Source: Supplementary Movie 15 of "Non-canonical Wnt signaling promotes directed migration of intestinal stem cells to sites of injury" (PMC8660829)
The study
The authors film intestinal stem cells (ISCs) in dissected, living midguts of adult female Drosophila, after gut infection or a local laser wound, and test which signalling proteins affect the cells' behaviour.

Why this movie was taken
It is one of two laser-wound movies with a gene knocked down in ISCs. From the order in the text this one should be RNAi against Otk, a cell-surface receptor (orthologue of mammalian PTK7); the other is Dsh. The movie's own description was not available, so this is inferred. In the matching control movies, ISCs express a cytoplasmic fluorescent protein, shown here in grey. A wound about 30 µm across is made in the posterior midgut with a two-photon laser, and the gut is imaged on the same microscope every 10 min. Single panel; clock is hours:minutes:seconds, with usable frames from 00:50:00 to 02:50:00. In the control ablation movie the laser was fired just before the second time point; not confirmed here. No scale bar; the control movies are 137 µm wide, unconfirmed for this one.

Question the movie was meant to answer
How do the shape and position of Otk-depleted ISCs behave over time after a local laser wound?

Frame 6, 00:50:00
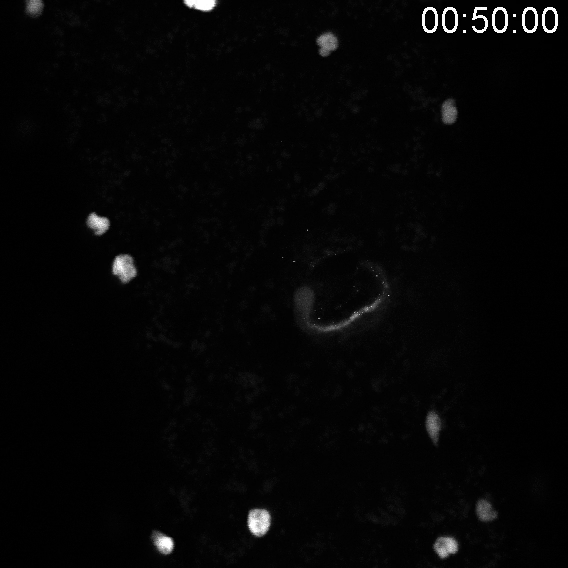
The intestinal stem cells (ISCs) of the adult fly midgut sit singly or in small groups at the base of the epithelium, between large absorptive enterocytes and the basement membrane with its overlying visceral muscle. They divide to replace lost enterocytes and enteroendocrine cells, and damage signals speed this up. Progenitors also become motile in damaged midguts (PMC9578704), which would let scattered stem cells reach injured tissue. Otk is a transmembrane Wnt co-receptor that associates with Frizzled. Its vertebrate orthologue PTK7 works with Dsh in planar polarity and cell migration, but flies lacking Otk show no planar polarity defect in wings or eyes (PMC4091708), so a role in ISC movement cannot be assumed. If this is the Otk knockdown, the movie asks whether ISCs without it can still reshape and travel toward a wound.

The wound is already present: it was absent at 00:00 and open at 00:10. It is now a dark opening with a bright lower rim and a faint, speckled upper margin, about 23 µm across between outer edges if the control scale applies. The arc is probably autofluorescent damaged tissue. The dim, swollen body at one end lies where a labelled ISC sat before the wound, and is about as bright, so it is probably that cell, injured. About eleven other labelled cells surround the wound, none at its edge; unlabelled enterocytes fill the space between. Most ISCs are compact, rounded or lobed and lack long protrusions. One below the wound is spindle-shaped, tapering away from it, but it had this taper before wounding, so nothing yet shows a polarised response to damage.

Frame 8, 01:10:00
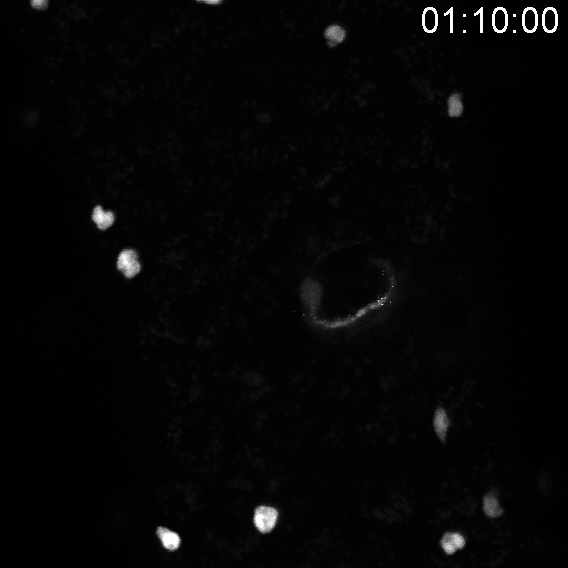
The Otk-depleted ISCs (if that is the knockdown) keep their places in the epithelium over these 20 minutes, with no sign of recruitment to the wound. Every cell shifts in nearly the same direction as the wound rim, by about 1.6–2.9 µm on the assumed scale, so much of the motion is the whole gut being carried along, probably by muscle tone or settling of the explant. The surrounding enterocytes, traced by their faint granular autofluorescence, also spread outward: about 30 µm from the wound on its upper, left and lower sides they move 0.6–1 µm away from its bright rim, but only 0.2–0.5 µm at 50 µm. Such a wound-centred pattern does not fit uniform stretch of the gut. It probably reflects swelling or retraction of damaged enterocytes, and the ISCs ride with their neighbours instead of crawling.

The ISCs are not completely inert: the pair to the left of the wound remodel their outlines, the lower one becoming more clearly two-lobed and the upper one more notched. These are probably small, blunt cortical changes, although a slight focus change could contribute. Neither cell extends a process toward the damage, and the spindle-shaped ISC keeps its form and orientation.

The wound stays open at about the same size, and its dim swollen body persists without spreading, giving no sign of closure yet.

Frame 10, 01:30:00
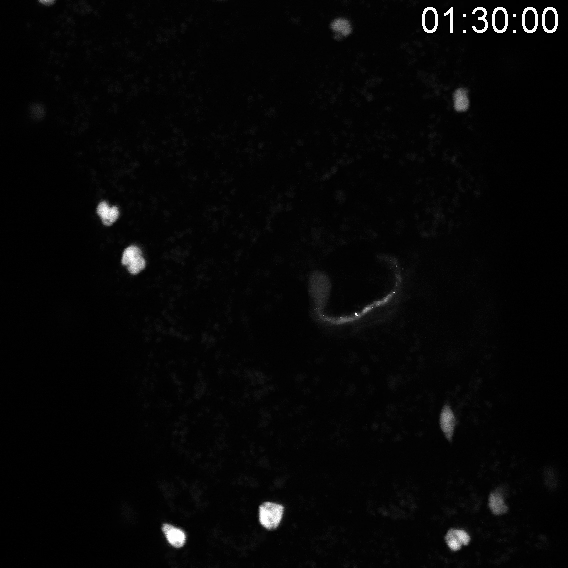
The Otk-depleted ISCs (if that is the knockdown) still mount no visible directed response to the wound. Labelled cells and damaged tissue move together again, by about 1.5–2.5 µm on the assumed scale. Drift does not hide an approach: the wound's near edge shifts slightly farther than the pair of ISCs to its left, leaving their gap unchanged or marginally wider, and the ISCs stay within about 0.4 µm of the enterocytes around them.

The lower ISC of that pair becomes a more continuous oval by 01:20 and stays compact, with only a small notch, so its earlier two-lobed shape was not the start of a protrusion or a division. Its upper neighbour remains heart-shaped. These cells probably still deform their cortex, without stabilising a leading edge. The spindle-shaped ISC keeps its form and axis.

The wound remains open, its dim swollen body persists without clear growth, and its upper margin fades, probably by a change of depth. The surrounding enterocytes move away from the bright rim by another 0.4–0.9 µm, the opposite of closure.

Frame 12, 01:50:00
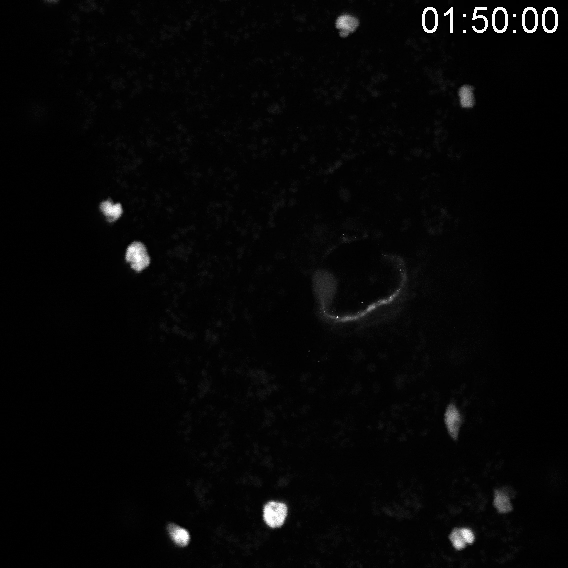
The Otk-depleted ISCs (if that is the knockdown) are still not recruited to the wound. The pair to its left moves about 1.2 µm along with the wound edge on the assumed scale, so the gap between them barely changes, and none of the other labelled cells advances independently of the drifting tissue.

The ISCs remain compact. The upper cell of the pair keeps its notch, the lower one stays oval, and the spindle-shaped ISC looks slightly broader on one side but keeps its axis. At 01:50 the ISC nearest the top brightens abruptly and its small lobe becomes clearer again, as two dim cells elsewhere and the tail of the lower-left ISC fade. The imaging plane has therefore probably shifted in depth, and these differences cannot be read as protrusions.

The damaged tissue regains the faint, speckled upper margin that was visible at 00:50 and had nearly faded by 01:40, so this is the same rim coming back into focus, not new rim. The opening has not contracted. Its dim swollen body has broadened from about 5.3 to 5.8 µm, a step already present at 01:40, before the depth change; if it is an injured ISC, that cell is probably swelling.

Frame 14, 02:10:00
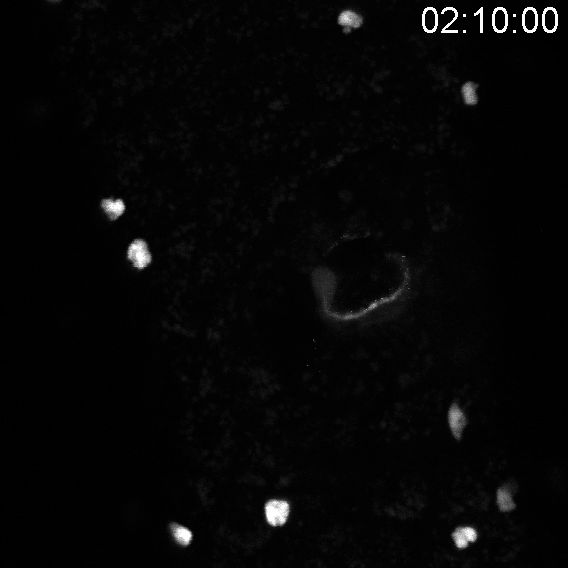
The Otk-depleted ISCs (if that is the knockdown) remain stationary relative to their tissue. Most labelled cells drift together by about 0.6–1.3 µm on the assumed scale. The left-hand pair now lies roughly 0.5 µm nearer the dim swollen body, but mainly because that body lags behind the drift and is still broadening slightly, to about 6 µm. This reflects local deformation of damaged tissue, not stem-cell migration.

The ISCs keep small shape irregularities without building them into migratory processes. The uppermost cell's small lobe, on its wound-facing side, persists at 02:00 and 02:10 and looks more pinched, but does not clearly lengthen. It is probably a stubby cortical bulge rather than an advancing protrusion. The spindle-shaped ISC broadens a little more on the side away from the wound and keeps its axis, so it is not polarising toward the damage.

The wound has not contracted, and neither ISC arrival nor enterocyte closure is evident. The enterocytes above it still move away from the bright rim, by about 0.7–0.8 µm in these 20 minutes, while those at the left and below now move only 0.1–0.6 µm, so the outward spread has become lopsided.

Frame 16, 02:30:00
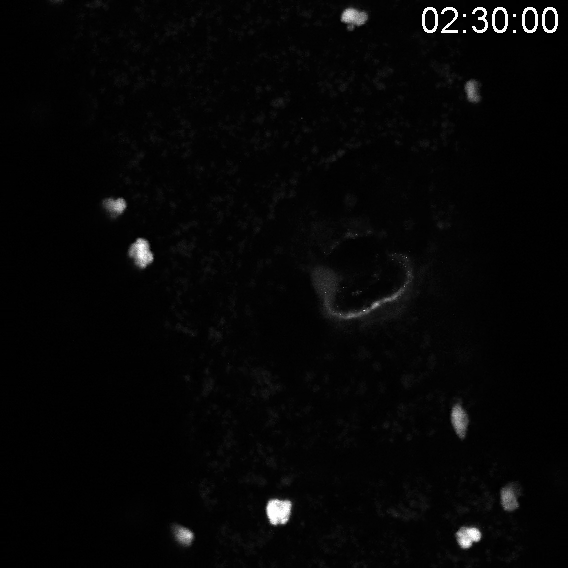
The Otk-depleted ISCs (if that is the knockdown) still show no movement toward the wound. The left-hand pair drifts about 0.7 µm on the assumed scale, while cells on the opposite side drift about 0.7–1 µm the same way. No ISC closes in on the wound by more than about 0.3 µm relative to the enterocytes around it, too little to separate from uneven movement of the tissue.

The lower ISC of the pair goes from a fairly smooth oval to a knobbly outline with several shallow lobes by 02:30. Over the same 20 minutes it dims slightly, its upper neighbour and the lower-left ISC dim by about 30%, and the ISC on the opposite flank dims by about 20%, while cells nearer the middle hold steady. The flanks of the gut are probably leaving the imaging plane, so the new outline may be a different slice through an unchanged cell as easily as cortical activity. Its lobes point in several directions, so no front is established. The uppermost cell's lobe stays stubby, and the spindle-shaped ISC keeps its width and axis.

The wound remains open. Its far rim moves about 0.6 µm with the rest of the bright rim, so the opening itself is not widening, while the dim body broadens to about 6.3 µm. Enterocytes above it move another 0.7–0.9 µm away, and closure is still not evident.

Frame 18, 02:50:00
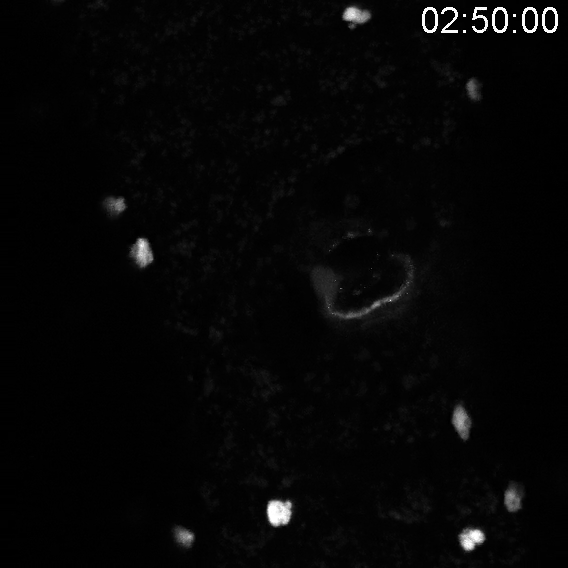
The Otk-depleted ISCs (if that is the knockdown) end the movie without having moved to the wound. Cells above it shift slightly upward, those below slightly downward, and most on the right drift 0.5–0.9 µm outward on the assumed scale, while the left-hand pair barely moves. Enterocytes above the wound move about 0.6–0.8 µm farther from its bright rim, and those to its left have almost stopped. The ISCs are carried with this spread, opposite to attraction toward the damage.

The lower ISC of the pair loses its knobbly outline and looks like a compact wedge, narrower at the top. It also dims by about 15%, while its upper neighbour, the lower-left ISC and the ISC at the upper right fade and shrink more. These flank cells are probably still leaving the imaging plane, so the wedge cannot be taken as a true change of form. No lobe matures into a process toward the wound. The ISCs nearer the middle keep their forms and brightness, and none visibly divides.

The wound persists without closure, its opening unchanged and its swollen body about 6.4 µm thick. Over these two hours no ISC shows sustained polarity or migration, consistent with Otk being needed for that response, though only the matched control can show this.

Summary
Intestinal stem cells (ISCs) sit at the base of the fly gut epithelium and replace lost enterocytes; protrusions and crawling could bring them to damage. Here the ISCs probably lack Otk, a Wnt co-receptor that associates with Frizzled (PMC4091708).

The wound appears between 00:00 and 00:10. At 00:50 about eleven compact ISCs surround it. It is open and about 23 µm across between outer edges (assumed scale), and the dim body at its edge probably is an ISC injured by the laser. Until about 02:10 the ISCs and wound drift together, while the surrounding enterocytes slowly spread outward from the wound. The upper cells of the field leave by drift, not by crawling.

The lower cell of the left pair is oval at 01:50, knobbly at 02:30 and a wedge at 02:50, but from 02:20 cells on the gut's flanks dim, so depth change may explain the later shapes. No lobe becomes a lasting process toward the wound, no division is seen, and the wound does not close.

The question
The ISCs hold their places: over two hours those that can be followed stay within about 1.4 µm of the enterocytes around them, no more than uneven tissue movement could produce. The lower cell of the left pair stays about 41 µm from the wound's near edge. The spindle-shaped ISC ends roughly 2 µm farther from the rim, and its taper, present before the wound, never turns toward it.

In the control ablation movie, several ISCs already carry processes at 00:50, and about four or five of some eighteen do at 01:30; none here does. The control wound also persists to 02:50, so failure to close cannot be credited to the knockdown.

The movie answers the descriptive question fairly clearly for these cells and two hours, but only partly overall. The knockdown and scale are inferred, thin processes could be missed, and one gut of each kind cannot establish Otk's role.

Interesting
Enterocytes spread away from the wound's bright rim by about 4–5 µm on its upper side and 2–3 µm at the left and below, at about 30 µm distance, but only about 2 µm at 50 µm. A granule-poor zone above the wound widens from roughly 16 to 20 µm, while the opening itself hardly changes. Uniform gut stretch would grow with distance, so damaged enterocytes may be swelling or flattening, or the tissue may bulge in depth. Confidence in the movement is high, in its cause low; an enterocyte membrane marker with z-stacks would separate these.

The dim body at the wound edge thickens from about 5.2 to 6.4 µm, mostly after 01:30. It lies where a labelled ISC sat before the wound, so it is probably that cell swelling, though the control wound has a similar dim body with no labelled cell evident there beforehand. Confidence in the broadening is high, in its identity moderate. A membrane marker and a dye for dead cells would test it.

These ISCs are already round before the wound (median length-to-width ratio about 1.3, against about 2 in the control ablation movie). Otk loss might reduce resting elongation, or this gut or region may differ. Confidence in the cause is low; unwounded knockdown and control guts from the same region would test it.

• _What you will do_: Copy the entries above exactly, but only from the line holding "The wound appears" through the line holding "The ISCs hold", both included.

• _Exercise result_:
The wound appears between 00:00 and 00:10. At 00:50 about eleven compact ISCs surround it. It is open and about 23 µm across between outer edges (assumed scale), and the dim body at its edge probably is an ISC injured by the laser. Until about 02:10 the ISCs and wound drift together, while the surrounding enterocytes slowly spread outward from the wound. The upper cells of the field leave by drift, not by crawling.

The lower cell of the left pair is oval at 01:50, knobbly at 02:30 and a wedge at 02:50, but from 02:20 cells on the gut's flanks dim, so depth change may explain the later shapes. No lobe becomes a lasting process toward the wound, no division is seen, and the wound does not close.

The question
The ISCs hold their places: over two hours those that can be followed stay within about 1.4 µm of the enterocytes around them, no more than uneven tissue movement could produce. The lower cell of the left pair stays about 41 µm from the wound's near edge. The spindle-shaped ISC ends roughly 2 µm farther from the rim, and its taper, present before the wound, never turns toward it.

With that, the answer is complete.